Engineers + AI: The New Hybrid Workflow
Adopting AI-driven CAD doesn’t eliminate the need for human engineers – instead, it augments their role. Think of it as a “hybrid workflow”: the AI handles the heavy lifting of generating drawings and documentation, while human engineers provide guidance and perform critical checks. In practice, a professional engineer will still review and sign off the one-line diagram and calculations for each project, but they won’t have to spend hours manually drafting every detail. Instead of being drafters, engineers become curators and reviewers of designs generated by their digital assistant.
By leveraging an AI-first platform like ArchiLabs Studio Mode, teams can dramatically increase their throughput without increasing headcount. They can ensure a higher baseline of quality and capture their best practices in a form that’s easily reusable. The move to AI-driven CAD is not just a minor efficiency tweak – it’s a chance to fundamentally streamline how design and engineering work gets done. As this technology becomes more prevalent, firms that embrace it will deliver projects faster and with fewer mistakes, which is a critical advantage in the era of rapid renewable energy deployment.

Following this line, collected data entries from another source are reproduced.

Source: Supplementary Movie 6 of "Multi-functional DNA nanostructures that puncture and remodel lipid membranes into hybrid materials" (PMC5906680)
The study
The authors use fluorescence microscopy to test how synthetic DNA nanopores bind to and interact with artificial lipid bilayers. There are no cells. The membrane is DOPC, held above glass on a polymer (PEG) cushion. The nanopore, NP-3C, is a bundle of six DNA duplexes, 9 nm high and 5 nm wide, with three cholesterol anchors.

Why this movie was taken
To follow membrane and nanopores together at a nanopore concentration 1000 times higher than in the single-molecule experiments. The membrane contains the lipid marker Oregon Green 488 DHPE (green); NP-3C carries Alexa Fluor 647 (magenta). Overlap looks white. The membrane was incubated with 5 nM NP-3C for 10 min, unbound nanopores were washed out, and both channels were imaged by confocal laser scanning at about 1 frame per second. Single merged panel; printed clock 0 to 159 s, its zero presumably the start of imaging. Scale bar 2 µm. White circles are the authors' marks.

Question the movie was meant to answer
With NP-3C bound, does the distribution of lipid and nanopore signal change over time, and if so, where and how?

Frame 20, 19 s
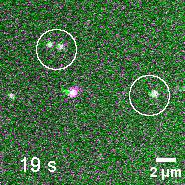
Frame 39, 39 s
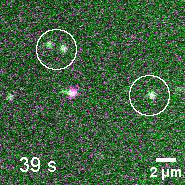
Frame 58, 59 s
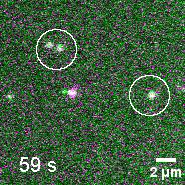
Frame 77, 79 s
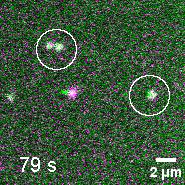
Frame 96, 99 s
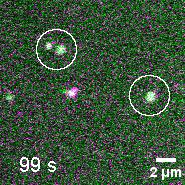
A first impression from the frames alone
Two attached membrane bodies grow about fourfold while equally small neighbours, one only about 1 µm away, do not. Seen: the single circled body widens from about 0.7 to 1.2 µm and the right pair member from about 0.6 to 1.1 µm. Lipid marker and NP-3C rise together in both. The left pair member and the leftmost body stay near the resolution limit, and no new body appears. Established: lipids in a fluid DOPC bilayer mix over micrometres within seconds, so neighbours 1 µm apart should share the same local lipid and nanopore supply. Inference: growth is probably set by each body's connection or history, such as an open neck versus a sealed or merely tethered vesicle, and not by local supply. The start looks like growth of pre-existing sites, so NP-3C could feed defects and not create them.

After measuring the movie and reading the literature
Two membrane blobs swell while close neighbours stay small
On one patch of artificial membrane coated with DNA nanopores, two of five measured blobs roughly triple in lipid and nanopore signal over 159 seconds while an equally small blob about 1 micrometre from one of them does not; why they differ was not tested.

What could not be tested comes first: no single blob in this movie was bleached or imaged in depth, and no movie runs without nanopores or with varied light. Cause therefore stays open.

The observation is real. Of five measured blobs in one field, two grow strongly. The circled single blob gains 3.0-fold in lipid and 2.8-fold in nanopore signal, the right member of the pair 3.2- and 3.7-fold, and both widen from 0.6-0.7 to 1.0 µm. The left pair member, 1.0-1.5 µm away, ends where it began. The leftmost blob gains only 8% in lipid but 50% in nanopore, so it is not fully static. The fading of the planar membrane is smooth and fastest early, which argues against focus drift.

One blob, the single one, is nearly flat until about 71 s and then rises six times faster. The other speeds up more gradually and needs no delay.

The reader proposed connection to the membrane as selector. Movie 8, where a stripe is bleached, gives indirect evidence from other blobs. Six blobs beside the stripe together kept 1.10 of their lipid signal while the surrounding membrane fell to 0.54. Individually, five showed no dip, but just one of these is both bright and unclipped; the sixth dipped to 0.73 and recovered. I infer that some blobs exchange poorly with the sheet. Against a simple version, other static blobs do exchange, and in Supplementary Fig. 6 blobs refill by 10 s yet only some enlarge. Small Movie 6 blobs also keep lipid signal that a sealed body should lose by bleaching. I put connection as main selector at 0.4.

The reader also suggested that nanopores feed existing sites. Movie 6 shows no new blob. In Movie 8 a blind scan found two gaining dots, undetected before bleaching, both in the strongly bleached zone, 23% of the area. Chance gives this about one time in twenty, most other blobs in that zone did not grow, and bleach recovery adds to the gain. It is a lead that light promotes growth, no more. Light-made lipid oxidation adds area in DOPC vesicles with an added photosensitizer.

The paper already reports growth 'in size and number', and Fig. 5a shows this field. New here is the measured contrast between neighbours and the late acceleration of one blob; neither is discussed in the passages read. Decisive tests: bleach growing and static blobs one by one, vary light dose, and repeat without nanopores. With two growing blobs in one field, interest is moderate.

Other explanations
1) Laser exposure triggers growth (0.25; can act together with connection). No dose series or unlit control exists. For: S accelerates about 70 s into scanning, after at least 10 min with NP-3C; in Movie 8 2 of 2 gains above 5.5 sd lie in the strongly bleached zone; in Supplementary Fig. 6 some bodies enlarge inside the bleached circle and none of a trio below it (by eye). Against: the zone is 23% of the area, chance about 0.05 for two of two; most persistent bodies in that zone did not grow; recovery after bleaching adds gain there by itself; a faint pre-bleach peak about 1 µm from one new dot vanished, so movement is possible (many other faint pre-bleach picks also vanished, as noise would); PR shows no clear delay; scavengers and photoprotectants are described. Both dots were near zero before bleaching (100 and 187, noise sd 433) and ended at 3094 and 3934. 2) NP-3C remodelling selected by size, curvature or defect (0.3): both markers rise; no nanopore-free time-lapse. 3) Focus drift on constant bodies (0.07): plane dims in both channels, but plane loss is early and growth late, bodies start compact and bright, PL stays flat. The S-PR residual correlation is -0.05, a weak test since the two channels of S correlate only 0.20. 4) Fusion of small vesicles (0.08): no arrivals or steps seen. 5) Clipping or scaling (<0.03): survives clipped-pixel fits and the mostly unclipped magenta channel.

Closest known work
Nearest: PMC5906680 (source, opened): same movie; growth of protrusions is published. Left as new: the measured contrast between neighbours and the late acceleration of one body. PMC8323123 (opened): light plus an added photosensitizer oxidises lipid, adds area and makes a small bud on DOPC giant vesicles; different dye, vesicle and dose. PMC5824810 (opened): cholesterol DNA origami tubulates about 18% of giant vesicles; uneven response, but free vesicles, not neighbours on a supported sheet. PMC12376574 (opened): DNA condensates wet bilayers and bud vesicles; different mechanism. PMC6682550 (opened): M1 protein deforms free vesicles; distant. PMC6096984 (not opened, abstract): photoswitch gives area gain and budding.

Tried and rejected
Focus drift as sole cause. Clipping as cause. Onset at frame 20: S accelerates near 71 s. A shared onset in both bodies: lipid hinges do not overlap (67-75 and 78-88 s) and PR fits an exponential equally well. Free Gaussian fits in Movie 8 were noisy and took in nanotube and clock text; replaced by masked apertures and a blind gain map, which still include a few nanotube branches. A bleach-corrected claim that L and PL also grow was dropped, as it depends on unknown display offset and exchange. Ten searches gave no report of unequal growth of neighbouring protrusions or light-grown protrusions on supported bilayers; they cover only titles and abstracts in open PMC.

In summary, AI-powered CAD tools are transforming the once tedious process of creating solar, storage, and EV charger plan sets into a faster, smarter, and more scalable workflow. Teams that used to drown in repetitive drafting can now design at the speed of software, with AI ensuring that every plan set is both optimized and compliant. ArchiLabs Studio Mode exemplifies this new paradigm: a web-native, AI-first CAD platform where automation and intelligence aren’t bolt-on features, but core to the system’s DNA.